Assignment - Set down, please, exactly the lines below that run from the line with "The authors add" to the line with "Continued from: Frame 92, 218.4 sec", both lines included.

═══ The records ═══

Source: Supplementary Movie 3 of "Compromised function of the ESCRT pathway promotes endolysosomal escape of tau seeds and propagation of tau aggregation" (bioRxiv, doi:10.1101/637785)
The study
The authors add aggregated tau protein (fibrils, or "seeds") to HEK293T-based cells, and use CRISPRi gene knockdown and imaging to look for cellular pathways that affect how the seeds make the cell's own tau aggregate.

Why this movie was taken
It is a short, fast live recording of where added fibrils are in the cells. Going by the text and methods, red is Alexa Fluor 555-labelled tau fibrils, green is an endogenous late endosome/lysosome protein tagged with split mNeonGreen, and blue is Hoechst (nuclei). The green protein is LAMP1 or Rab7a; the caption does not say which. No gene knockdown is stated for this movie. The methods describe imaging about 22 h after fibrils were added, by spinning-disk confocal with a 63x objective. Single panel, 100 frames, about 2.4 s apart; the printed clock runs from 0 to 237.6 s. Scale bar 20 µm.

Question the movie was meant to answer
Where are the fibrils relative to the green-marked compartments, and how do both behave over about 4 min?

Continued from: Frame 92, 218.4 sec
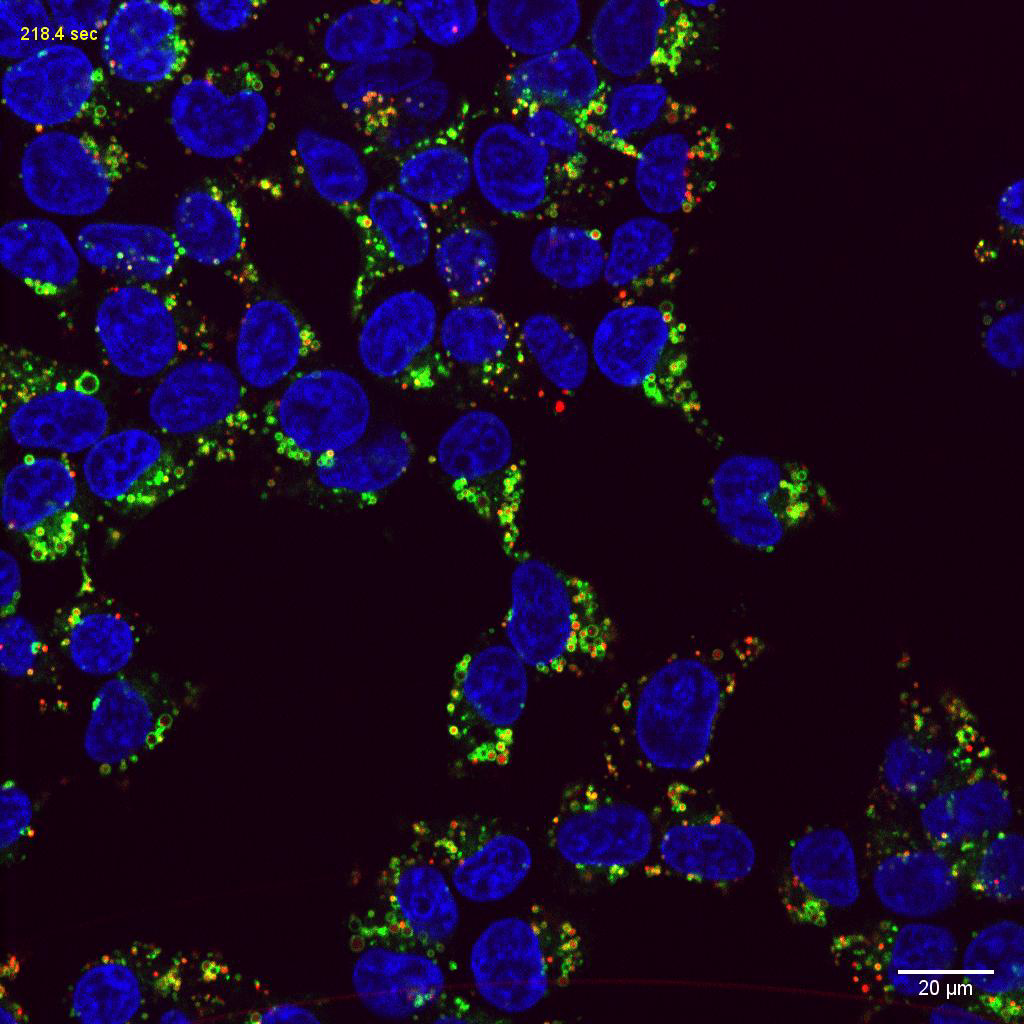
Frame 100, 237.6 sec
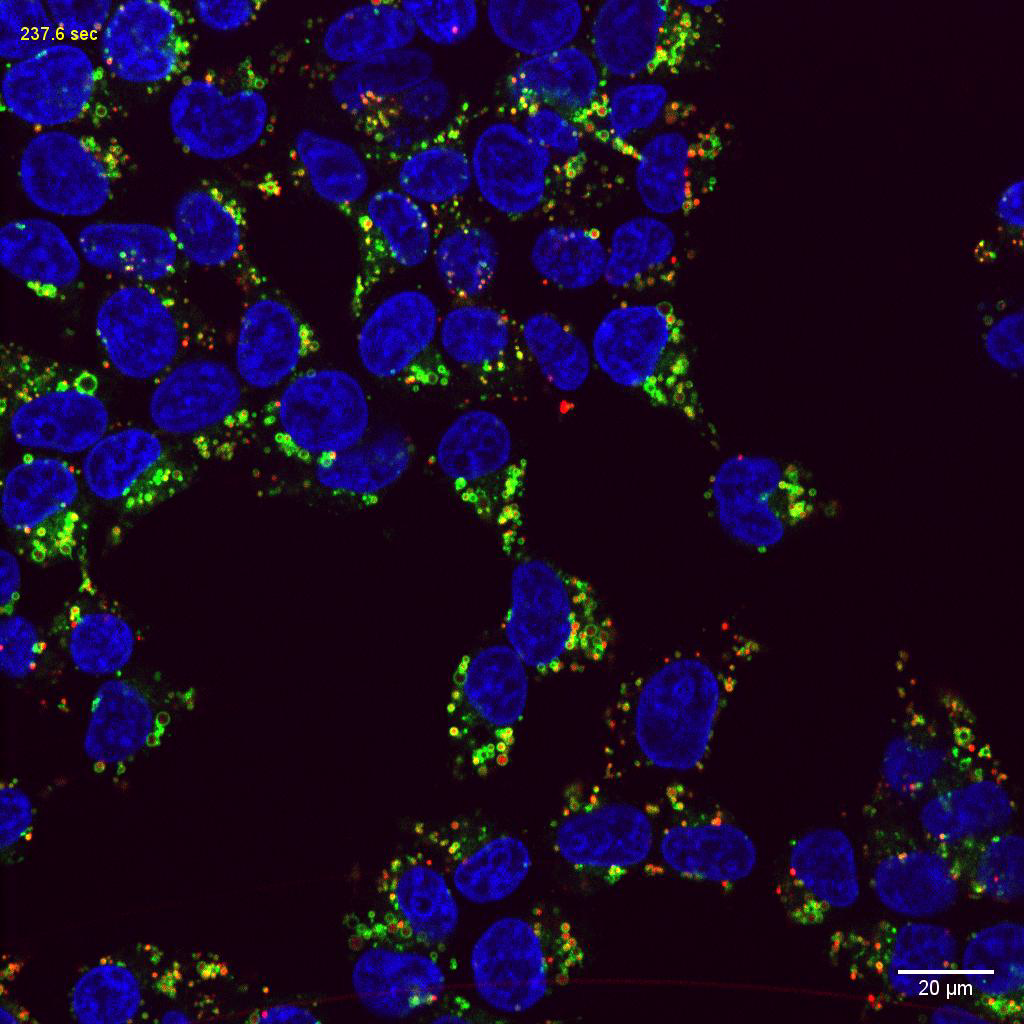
The cells end the recording still reshuffling fibril carriers locally, with the overall fibril distribution unchanged. Under the round nucleus at the central gap, the row of marked vesicles bunches by about 226 s and draws out again into a thinner row by the end. The bridging group loosens and regathers within these 19 s, and puncta in the large cell's extension spread further, with one bright, marker-poor punctum visible there. Opposing motor runs and crowding remain the likeliest cause, with some contribution from focus.

At the nucleus of the cell with the tapering process, the nearly fibril-free ring becomes crisp at about 3 µm and stays pressed against the smaller, fibril-filled ring for the whole interval. The lumens keep their different contents, so contact here brings no visible fusion or mixing.

The extra punctum beside the clump at the gap edge fades, while a marker-bearing punctum settles against the clump's other side and gives it a new outline; the clump itself shifts about 1 µm.

Over four minutes, most fibril signal stays in or beside late endosomes/lysosomes, and the 4-5 µm ring survives intact. I see no bulk escape, but rare or dim seeds reaching cytosolic tau would be missed, and overlap alone cannot show whether these compartments degrade fibrils or leak them.

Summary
These HEK293T-derived cells hold most visible tau fibrils in or beside late endosomes/lysosomes. In other work, heparan sulfate proteoglycans mediate fibril uptake [PMC13671035]; to template cytosolic tau, fibrils must cross a membrane, for instance from damaged endosomes [PMC5818177]. Throughout, the marker outlined vesicles with uneven loading, some with fibril signal inside and others apparently empty. Larger compartments stayed perinuclear, including an intact, fibril-free 4-5 µm ring, but some slid past one another around 187-218 s, bunched by 226 s and drew out again by the end. From about 218 s, a nearly fibril-free 3 µm ring stayed pressed against a fibril-filled one without visible mixing. Small carriers repeatedly clustered and spread over a few micrometres: in the large cell's extension, puncta were scattered at 125 s, grouped by 156 s, strung out by 187 s, split into tip and nuclear groups by 218 s and spread further at the end. Opposing dynein and kinesin runs probably drive this, with focus changes contributing. A bright fibril clump at a gap edge stepped 2-2.5 µm toward a nucleus at 103-110 s, briefly left focus, and settled back only by about 175 s. Marker-bearing puncta touched it repeatedly, so it may lie in or on a thin cell margin rather than free outside.

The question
The movie answers this largely for location. From 0 to 237.6 s, about 93-94% of detectable fibril puncta have marker within 0.6 µm, against 27-28% expected from chance overlap; a small minority lack it. The 0, 62.4, 124.8, 187.2 and 237.6 s frames all show this. Proximity does not prove that each punctum is in a lumen. Behaviour is also clear at population level: large compartments remain perinuclear, small fibril carriers shuffle locally, and neither total punctate fibril signal nor diffuse cytoplasmic signal changes measurably. Individual small vesicles cannot be tracked reliably in one focal plane. The movie cannot distinguish LAMP1 from Rab7a, nor show whether compartments degrade, retain or leak fibrils; rare escaped seeds could be too dim to see.

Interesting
First, the isolated cell's indented nucleus moves about 3.4 µm toward its late endosome/lysosome cluster between 0 and 237.6 s, while the cluster moves only about 1 µm the same way; the cleft deepens slightly, from about 2.5 to 2.9-3.1 µm. Centrosome-linked pulling or cell migration could do this. I am sure of the displacement, unsure of the cause. Image the centrosome, microtubules and cell outline in 3D, with dynein inhibition.

Second, cells differ in how they hold fibrils: in the large cell only about 45-60% of fibril puncta lie with strong marker signal, against about 80% elsewhere, and many sit in its periphery, whereas neighbours have dense, marker-rich perinuclear clusters. This could reflect differences in endosome maturation or marker expression. The difference is clear, its meaning uncertain. Co-image early endosomes, Rab7a and LAMP1 with pulse-chased fibrils.

Third, marked vesicles line a tapering process pointing toward that isolated cell, most closely at 62.4-124.8 s. This might be a retraction fibre or a contact permitting tau transfer; I see no transfer and have low confidence in it. Label membranes and actin, and co-culture fibril-loaded with differently labelled, unloaded cells.

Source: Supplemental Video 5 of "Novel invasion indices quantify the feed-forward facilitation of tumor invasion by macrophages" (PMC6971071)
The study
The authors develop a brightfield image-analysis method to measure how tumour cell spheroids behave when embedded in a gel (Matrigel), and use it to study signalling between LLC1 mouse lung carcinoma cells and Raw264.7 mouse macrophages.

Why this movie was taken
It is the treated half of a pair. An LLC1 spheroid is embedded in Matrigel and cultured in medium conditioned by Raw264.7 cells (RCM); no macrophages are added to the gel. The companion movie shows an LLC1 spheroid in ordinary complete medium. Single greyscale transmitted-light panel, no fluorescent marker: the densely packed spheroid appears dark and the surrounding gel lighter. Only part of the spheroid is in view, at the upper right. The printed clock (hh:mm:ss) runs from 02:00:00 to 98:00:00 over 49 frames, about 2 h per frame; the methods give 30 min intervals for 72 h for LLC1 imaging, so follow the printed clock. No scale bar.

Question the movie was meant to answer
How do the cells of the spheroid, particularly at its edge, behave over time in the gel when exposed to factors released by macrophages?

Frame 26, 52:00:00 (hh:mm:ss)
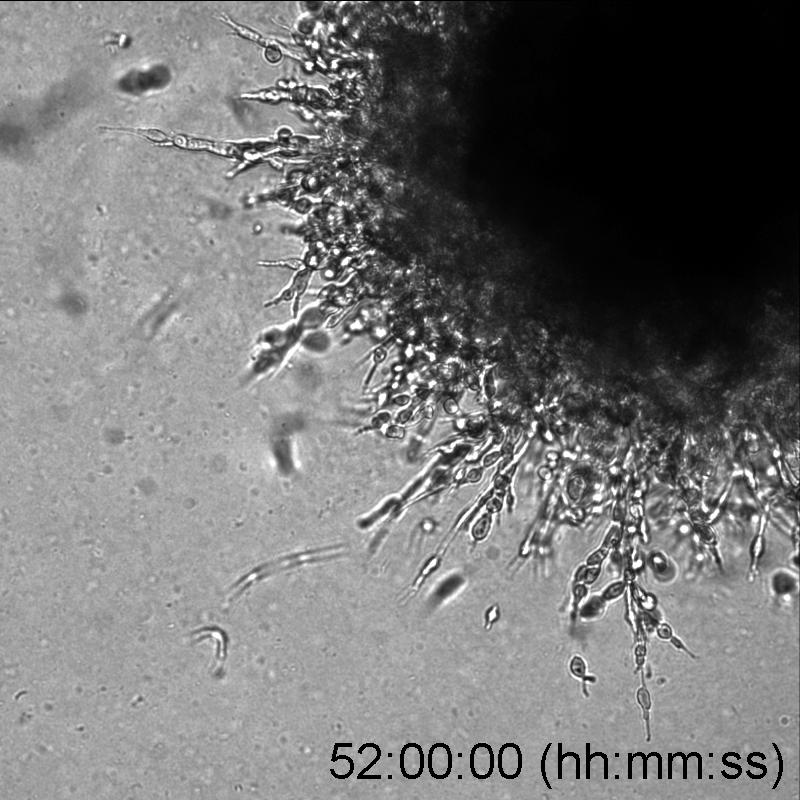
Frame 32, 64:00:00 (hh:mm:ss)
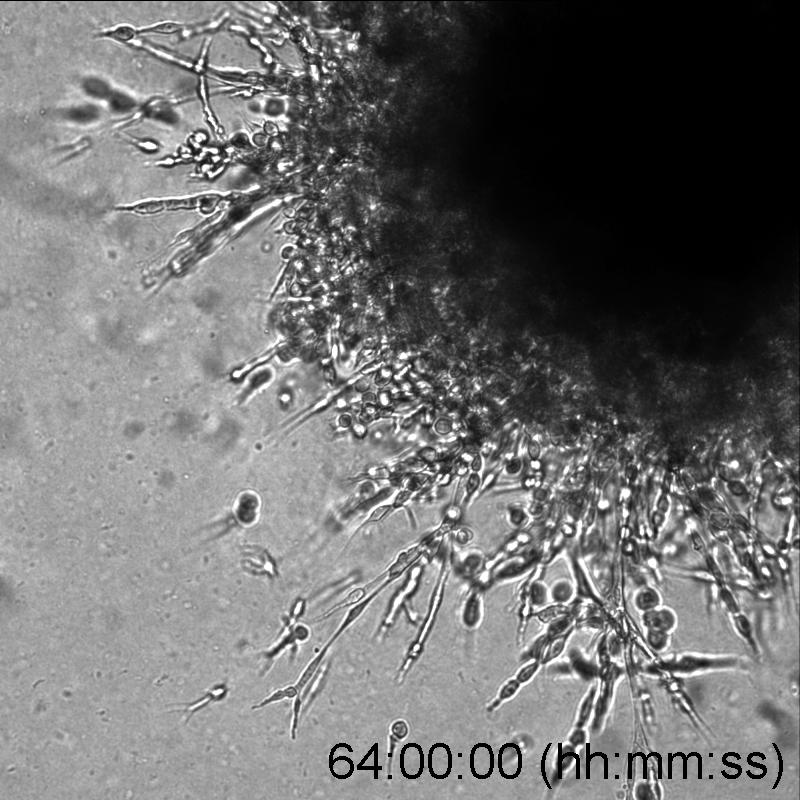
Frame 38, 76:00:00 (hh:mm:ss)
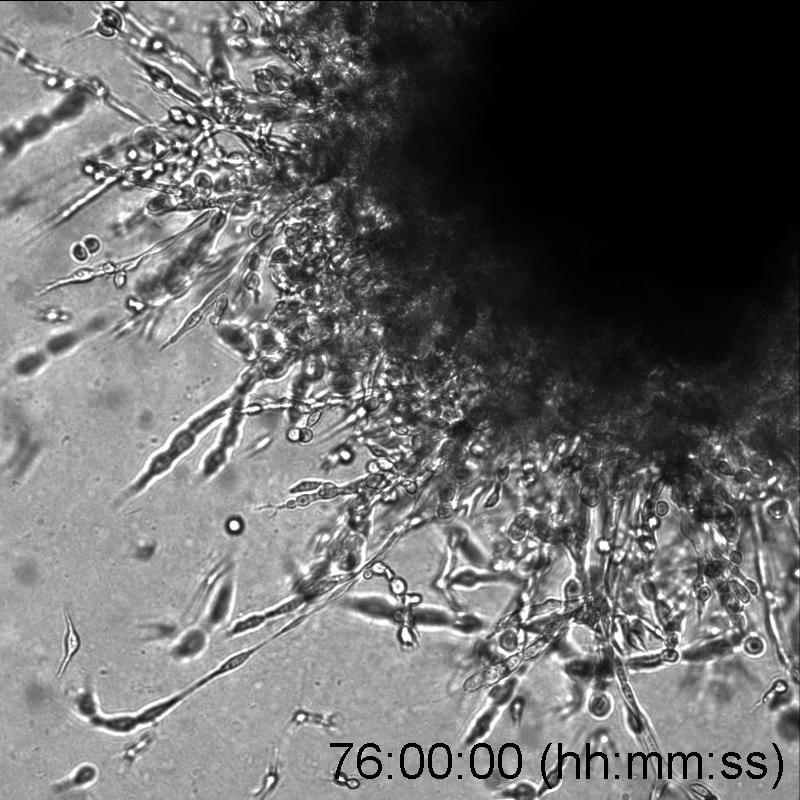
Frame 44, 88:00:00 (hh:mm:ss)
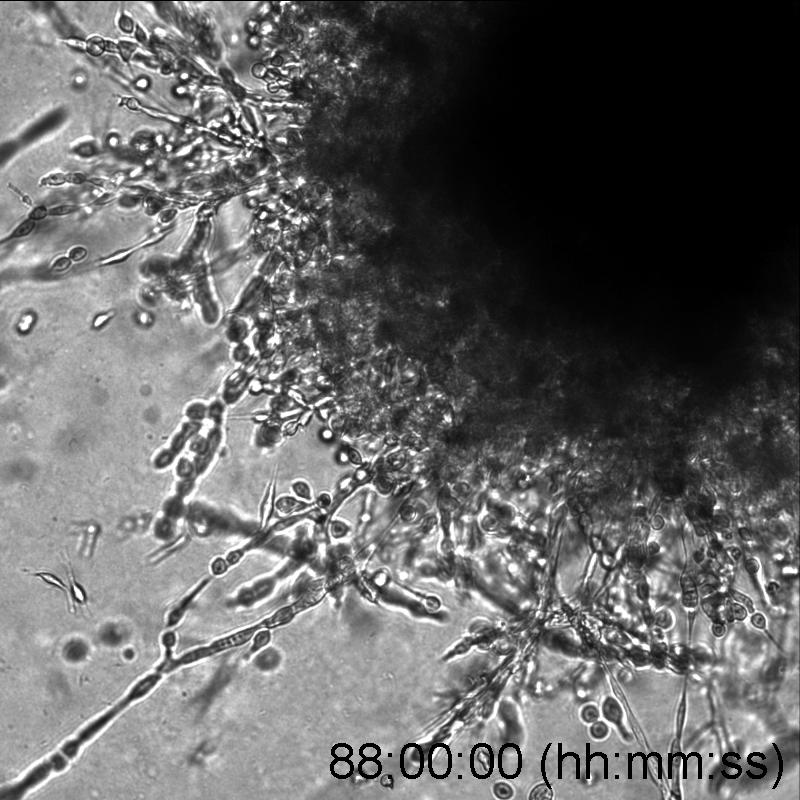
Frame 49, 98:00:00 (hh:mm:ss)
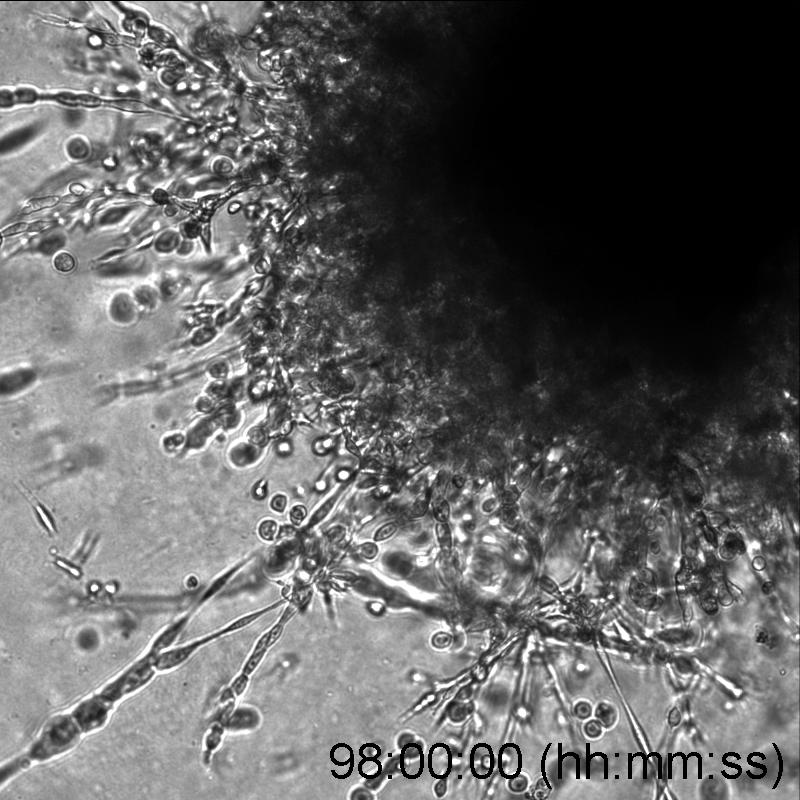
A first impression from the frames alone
A multicellular strand breaks and rejoins twice, and its first break precedes a change of direction. Seen: at 76 h the strand ends in a hook. At 78 h the outer part is a detached Y-shaped group with a new outward-pointing arm, and by 80 h the strand is continuous and runs straight outward. It is interrupted again at 86 h, with a rounded end at the gap, and continuous at 88 h. Inference: leaders may pull harder than the junctions can hold, and both sides re-adhere along the same track. Breakage may also let a strand abandon a turned tip for a new direction. Out-of-plane displacement could mimic a gap.

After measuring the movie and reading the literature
Invading cell strand breaks, then rejoins
In one spheroid, a chain of lung cancer cells invading a gel came apart and rejoined at least twice within one to two hours each, and its turn in a new direction had already begun before the break that was thought to cause it.

What could not be tested comes first: there are no z-stacks, membrane labels, force maps or independent spheroids, so the cause of breakage is open. Everything rests on one strand in one spheroid.

Both reported breaks are there. In the main movie the strand is hooked at 76 h, split at 78 h, continuous at 80-84 h, split with a rounded end at 86 h and continuous at 88 h. Video 6 shows the same strand every 15 minutes, with a clock 2 h behind; times below are Video 6 times.

The first gap opens at 75:15-75:30 and widens to about 43 px as the outer Y-shaped group moves away. The inner end barely recoils. By eye a thin process bridges it from about 76:45, although the kymograph threshold does not register that thread. The second opens at 83:45, reaches 31 px at 84:15 and is nearly closed by 85:45. Ends are sharp, the gel does not shift and no frames repeat. A faint line in the first gap suggests a channel or tether; for the second, the control was contaminated and the line is not established. Two less certain gaps (77:45; 80:15-81:15) suggest that 'twice' is an undercount.

The proposed role in steering does not hold for this break. The outward arm is visible at 74:15, about an hour before it. A cell had, however, detached ahead at 73:15-73:45, so an earlier detachment did precede the turn. The arm runs roughly parallel to that cell's path, several pixels off at first, and joins it by 78:00. Track-following is possible but not shown.

Breakage has no single visible cause. The first gap looks like outer cells leaving slower followers. At the second, the inner cell becomes a sphere, appears to divide and its products bridge the gap. This fits division-linked breakage at 1 of 4 gaps, but the gap is seen one frame before the sphere, and other rounded cells nearby caused no new break.

The paper shows this event in Video 6 and says cells in this medium detach and move within channels, but describes no breaking and rejoining of strands; Figs 6, 7 and S3 plot areas. The nearest paper opened models strand rupture but leaves out reattachment and division. The result is a modest new case of known strand rupture. Counting gaps with and without an adjacent division across many labelled strands would decide the cause.

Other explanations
1. Out-of-plane displacement: predicts blurred ends; ends are sharp and move steadily at both main gaps. 0.07 for these; higher for the outer-tip gap at 80:15.
2. Thin tether persists, so at least one gap is extreme stretching: fits the faint line in gap 1; a gel track or retraction fibre looks the same. 0.35; not decidable in brightfield.
3. Junction failure under leader traction as main cause of both: break 2 opening on both sides fits, small recoil at break 1 does not. 0.3; needs strain maps, not available.
4. Mitotic rounding as general cause: division-like sequence at 1 of 4 gaps, none at break 1. Rejected as general; 0.35 for break 2. A chance test needs a full count of divisions and gaps over many strands, not done.
5. Break 1 causes the turn: contradicted by order (arm 74:15, gap 75:15-75:30). 0.05.
6. Drift, splicing or duplicate frames: excluded.

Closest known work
Nearest: PMC12410839 (opened, passages): cells dissociating from a collectively invading strand in microchannels. Same: strand rupture at the front. Differs: reattachment is explicitly not considered and division is left out of the model. What is left as new: rejoining of a ruptured strand in a gel, timed at 15 min, and one rupture with a division-like event beside it.
PMC11348062 (opened, passages): cells in invading strands move to the tip before dividing. The passages read do not describe gaps.
PMC9184589 (opened, passages): tumour-associated macrophages promote detachment of cohesive clusters. The passages read give no rejoining.
PMC10104879 (abstract only): mitotic cells reduce matrix adhesion but strengthen adhesion to neighbours, which speaks partly against division breaking a strand.
PMC7614879 (abstract only): mitotic rounding and respreading in Ras cells.
PMC6971071 (opened): source paper.

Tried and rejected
Drift, repeated frames and defocus for the two main gaps. Break 1 before turn (arm first). Mitosis at break 1 (no rounded cell). Division as general cause (1 of 4 gaps). Residual-track contrast: supportive for gap 1, not established for gap 2 because one control frame was contaminated. Exact path-sharing between arm and pioneer cell: not shown. Kymograph closure of gap 1: not obtained, closure is by eye. Control comparison: uninformative. Nine literature searches plus one on division found no report of break-and-rejoin in an invading strand; weak evidence of absence. Not run: systematic count of divisions and gaps, and scoring of Video 7.

═══

Response to this exercise -
The authors add aggregated tau protein (fibrils, or "seeds") to HEK293T-based cells, and use CRISPRi gene knockdown and imaging to look for cellular pathways that affect how the seeds make the cell's own tau aggregate.

Why this movie was taken
It is a short, fast live recording of where added fibrils are in the cells. Going by the text and methods, red is Alexa Fluor 555-labelled tau fibrils, green is an endogenous late endosome/lysosome protein tagged with split mNeonGreen, and blue is Hoechst (nuclei). The green protein is LAMP1 or Rab7a; the caption does not say which. No gene knockdown is stated for this movie. The methods describe imaging about 22 h after fibrils were added, by spinning-disk confocal with a 63x objective. Single panel, 100 frames, about 2.4 s apart; the printed clock runs from 0 to 237.6 s. Scale bar 20 µm.

Question the movie was meant to answer
Where are the fibrils relative to the green-marked compartments, and how do both behave over about 4 min?

Continued from: Frame 92, 218.4 sec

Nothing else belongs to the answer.